The link below is to the published version of the paper we posted on biorxiv in late 2017 (see blog discussion). Our results have since been replicated by several groups in academia and in Silicon Valley.
Biorxiv article metrics: abstract views 31k, paper downloads 6k. Not bad! Perhaps that means the community understands now that genomic prediction of complex traits is a reality, given enough data.
Had we taken a poll on the eve of releasing our biorxiv article, I suspect 90+ percent of genomics researchers would have said that ~1 inch accuracy in predicted human height from genotype alone was impossible.
Since our article appeared, interesting results for complex phenotypes such as educational attainment, heart disease, diabetes, and other disease risks have been obtained.
Louis Lello, Steven G. Avery, Laurent Tellier, Ana I. Vazquez, Gustavo de los Campos and Stephen D. H. Hsu
GENETICS Early online August 27, 2018; https://doi.org/10.1534/genetics.118.301267
We construct genomic predictors for heritable but extremely complex human quantitative traits (height, heel bone density, and educational attainment) using modern methods in high dimensional statistics (i.e., machine learning). The constructed predictors explain, respectively, ∼40, 20, and 9 percent of total variance for the three traits, in data not used for training. For example, predicted heights correlate ∼0.65 with actual height; actual heights of most individuals in validation samples are within a few cm of the prediction. The proportion of variance explained for height is comparable to the estimated common SNP heritability from Genome-Wide Complex Trait Analysis (GCTA), and seems to be close to its asymptotic value (i.e., as sample size goes to infinity), suggesting that we have captured most of the heritability for SNPs. Thus, our results close the gap between prediction R-squared and common SNP heritability. The ∼20k activated SNPs in our height predictor reveal the genetic architecture of human height, at least for common variants. Our primary dataset is the UK Biobank cohort, comprised of almost 500k individual genotypes with multiple phenotypes. We also use other datasets and SNPs found in earlier Genome-Wide Association Studies (GWAS) for out-of-sample validation of our results.

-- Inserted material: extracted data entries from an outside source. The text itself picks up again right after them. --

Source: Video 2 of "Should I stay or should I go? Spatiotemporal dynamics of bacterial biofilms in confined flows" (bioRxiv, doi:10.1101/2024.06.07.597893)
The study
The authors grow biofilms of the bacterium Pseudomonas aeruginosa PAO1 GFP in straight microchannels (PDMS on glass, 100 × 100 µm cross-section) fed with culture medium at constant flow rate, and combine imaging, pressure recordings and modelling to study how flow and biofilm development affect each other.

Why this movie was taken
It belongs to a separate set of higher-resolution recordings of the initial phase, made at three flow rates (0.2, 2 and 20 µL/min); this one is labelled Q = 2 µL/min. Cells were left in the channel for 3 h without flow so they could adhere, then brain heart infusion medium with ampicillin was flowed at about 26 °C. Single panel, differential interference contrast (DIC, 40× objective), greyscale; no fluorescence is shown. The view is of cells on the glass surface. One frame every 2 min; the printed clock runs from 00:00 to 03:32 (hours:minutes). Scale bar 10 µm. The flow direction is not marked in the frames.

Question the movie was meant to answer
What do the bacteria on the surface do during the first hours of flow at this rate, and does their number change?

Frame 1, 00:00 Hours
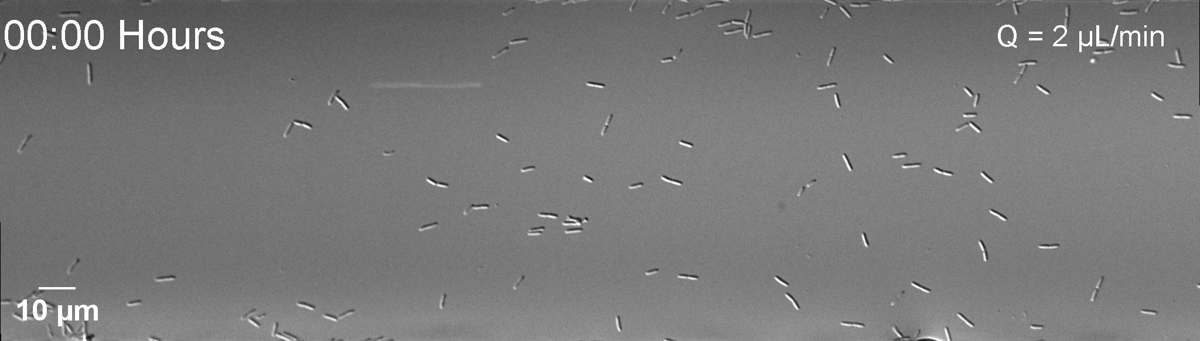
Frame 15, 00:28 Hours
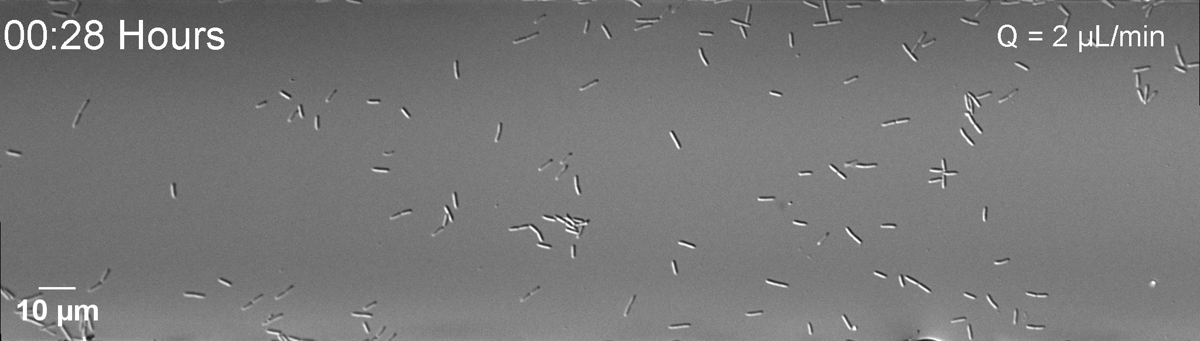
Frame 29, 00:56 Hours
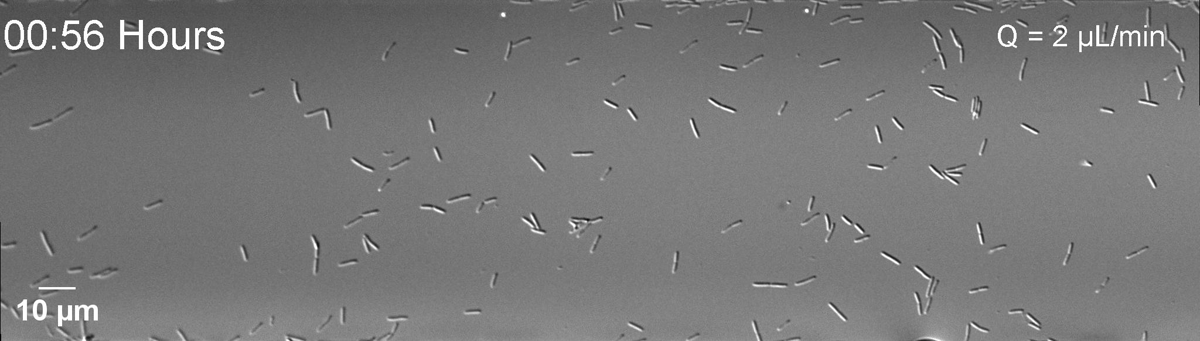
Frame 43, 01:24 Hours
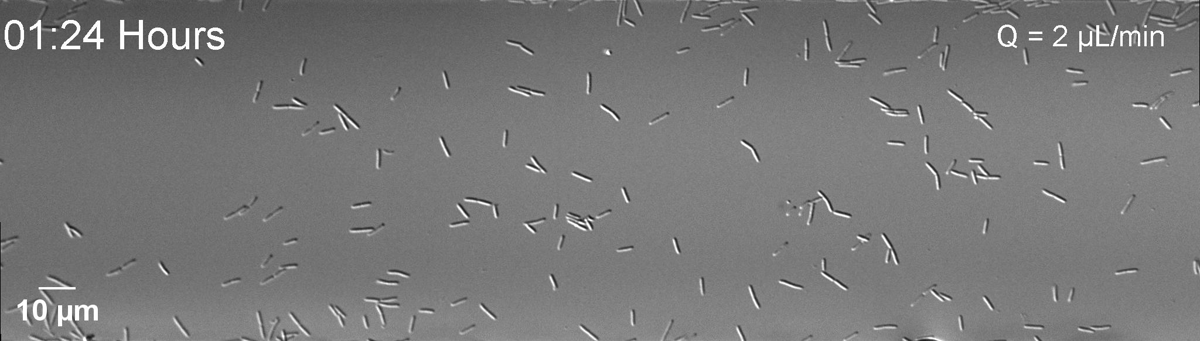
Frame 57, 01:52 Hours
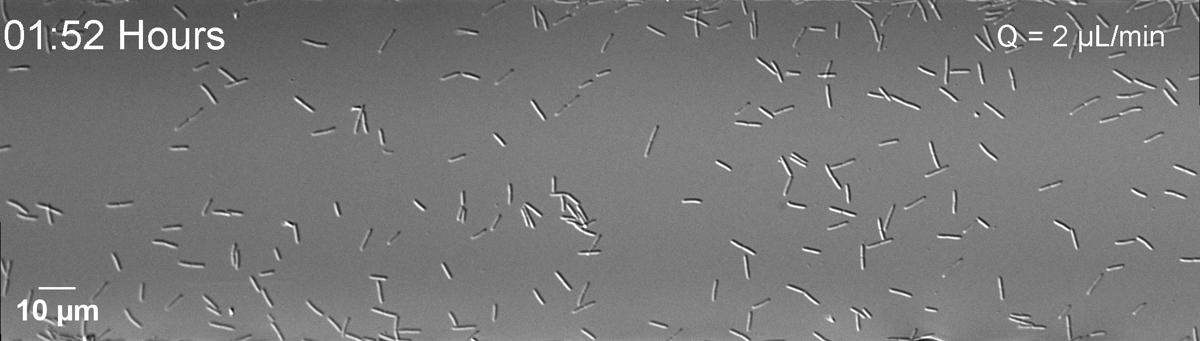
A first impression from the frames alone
Upright cells creep toward the crowded end, opposite to blurred tails and early flat crawling. Seen: an end-on or steeply tilted cell in the close-up occupies successive positions from 02:42 to 02:54, moving about 8 µm toward the crowded end at roughly 0.7 µm/min. Identity is inferred from similar small steps. The notes record an early upright cell creeping about 7 µm the same way, while flat rods then moved toward the sparse end. Established: P. aeruginosa can move upstream under shear using polar type IV pili, and can walk upright. Inference: if tails trail downstream, posture may set direction: pole-held cells climb upstream while flat cells early on drift or crawl downstream. At least one other end-on cell (about 00:24-00:36) shows little net travel, so this is not universal.

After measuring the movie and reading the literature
Upright and flat bacteria drift in opposite directions
In one movie of Pseudomonas on glass under flow, 10 of 11 tracked upright cells crept one way, probably upstream, and none crept the other way, while cells lying flat shifted slightly in the opposite direction on average.

What cannot be tested comes first. The clips carry no flow arrow, and there is no flow reversal, no still-fluid control and no mutant. 'Upstream' and any role for pili are therefore inferred.

P. aeruginosa can lie flat or stand on one pole. The first reader saw two standing cells creep toward the crowded right end. Both are there: about 9 µm in 16 min, and 6.4 µm in 22 min. The view does not drift.

I then tracked every detectable cell. In this movie 10 of 11 upright tracks went right and none left (+0.47 µm/min); flat rods in the same frames went slightly left on average (434 left, 305 right, -0.075 µm/min). The upright result held under 18 tracker settings, and image strips support the cells' identities. At 0.2 µL/min the upright bias repeats but is looser (93 of 159 right, 26 left), and flat cells show no bias (179 right, 198 left). So opposite motion by posture is seen in one movie only. At 20 µL/min upright cells are too few to test; flat cells go left (432 vs 230). The flat shift is small, is absent near the channel edges here (168 right, 179 left), and is not confined to early times.

Flow is probably leftward. Fig 5 arrows point left and Fig 2 puts the inlet at right, although these come from other recordings. Cells pivoting about a fixed pole end with the free end left, 105 vs 60 at 2 µL/min and 91 vs 46 at 20, but not at 0.2 (61 vs 52) nor late in either clip. A chain at 20 µL/min lengthens left. Halos lean left at 0.2 µL/min, but only weakly at 2. Rightward flow, with flat cells twitching upstream, keeps about 20%.

If flow is leftward, standing cells walk upstream. Pulling by type IV pili is the likeliest cause from the literature, untested here. The flat shift may only be growth and swinging of free poles.

The source paper uses these clips for cell counts (Fig 4); I found no posture or direction analysis. The nearest paper opened reports vertical cells upstream and horizontal cells downstream in Thermus thermophilus. A P. aeruginosa model explains upstream twitching but cannot reproduce upright walking. What may be new is the posture link in P. aeruginosa; the key earlier Pseudomonas paper could not be opened. Reversed flow, frames every few seconds and a pilus-less strain would settle it.

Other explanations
1. Flow is rightward: upright cells are pushed downstream and flat cells twitch upstream (about 0.2). For: fits textbook upstream twitching and the flat bias at 20 µL/min. Against: Fig 5 arrows, pivot test at 2 and 20, chain, Video 1 halos; none is decisive alone.
2. Artefact of drift, track swaps or DIC shading (about 0.03). Against: fixed marks stay still, flat cells in the same frames do not share the bias, 61 vs 5 isolated steps, no y bias, stable over settings.
3. Flagellum-driven motion of tethered upright cells (about 0.15). Not testable here.
4. The flat-cell shift comes from growth, division and downstream swinging of free poles, not crawling (about 0.5, for the flat half only). Does not explain upright cells.
5. Attraction to the crowded side. Unlikely: Video 1 has the same upright bias without obvious crowding at right (by eye); not measured.

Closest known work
PMC12393216 (opened; Thermus thermophilus, ISME J 2025) is nearest: vertical cells move upstream (17.1 µm/min, type IV pili), horizontal cells downstream (-9.3 µm/min). Same: posture splits direction. Left as new: the same association in P. aeruginosa PAO1, at about 0.2-0.5 µm/min, with flow direction inferred here.
PMC6787227 (opened): model with P. aeruginosa parameters; upstream twitching because flow flips the body about its anchor, best near 0.1 Pa; cannot reproduce upright walking.
PMC12802323 (opened): P. aeruginosa; pili tilt cells at low shear, higher shear pushes them down, consistent with fewer upright cells at higher flow. No direction-by-posture measurement in the passages read.
Shen 2012 could not be opened (id PMC3388222 tried from memory); Gibiansky 2010 and Palalay 2023 seen only as references. Any of these may already report it in P. aeruginosa.

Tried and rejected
Left-right lean of averaged upright spots: confounded by DIC shading and inconsistent (fraction stronger on the left 0.54, 0.56, 0.49 in Video 1; 0.39, 0.52, 0.54 in Video 2), so only the perpendicular axis was used. Streaks of passing cells: no head or tail, not used. Video 4 for flow direction: inconclusive by eye. Video 3 upright detections: 17, several in a crowded clump. Trends with flow rate (upright detections 1746, 165, 17; upright rate 0.17, 0.47 µm/min) rest on one clip per rate and are not claimed as a dose response. An earlier suggestion that upstream spread peaks at intermediate flow is dropped as untested.

The published version of the paper contains several new analyses in response to reviewer comments.
We added detailed comparisons between the top SNPs activated in our predictor and earlier GIANT GWAS hits. We analyze the correlation structure of L1-activated SNPs — the algorithm (as expected) automatically selects variants which are mostly decorrelated (statistically independent) from each other.
We compare our L1 method to simpler algorithms, such as windowing: choose a genomic window size (e.g., 200k bp) and use only the SNP in each window which accounts for the most variance. This does not work as well as L1 optimization, but can produce a respectable predictor.
We investigate the correlation structure of height-associated SNPs: to what extent can the best linear combination of GIANT GWAS-significant SNPs predict the state of one of the predictor SNPs? This raises the interesting question: how much total information (entropy) is in the human genome?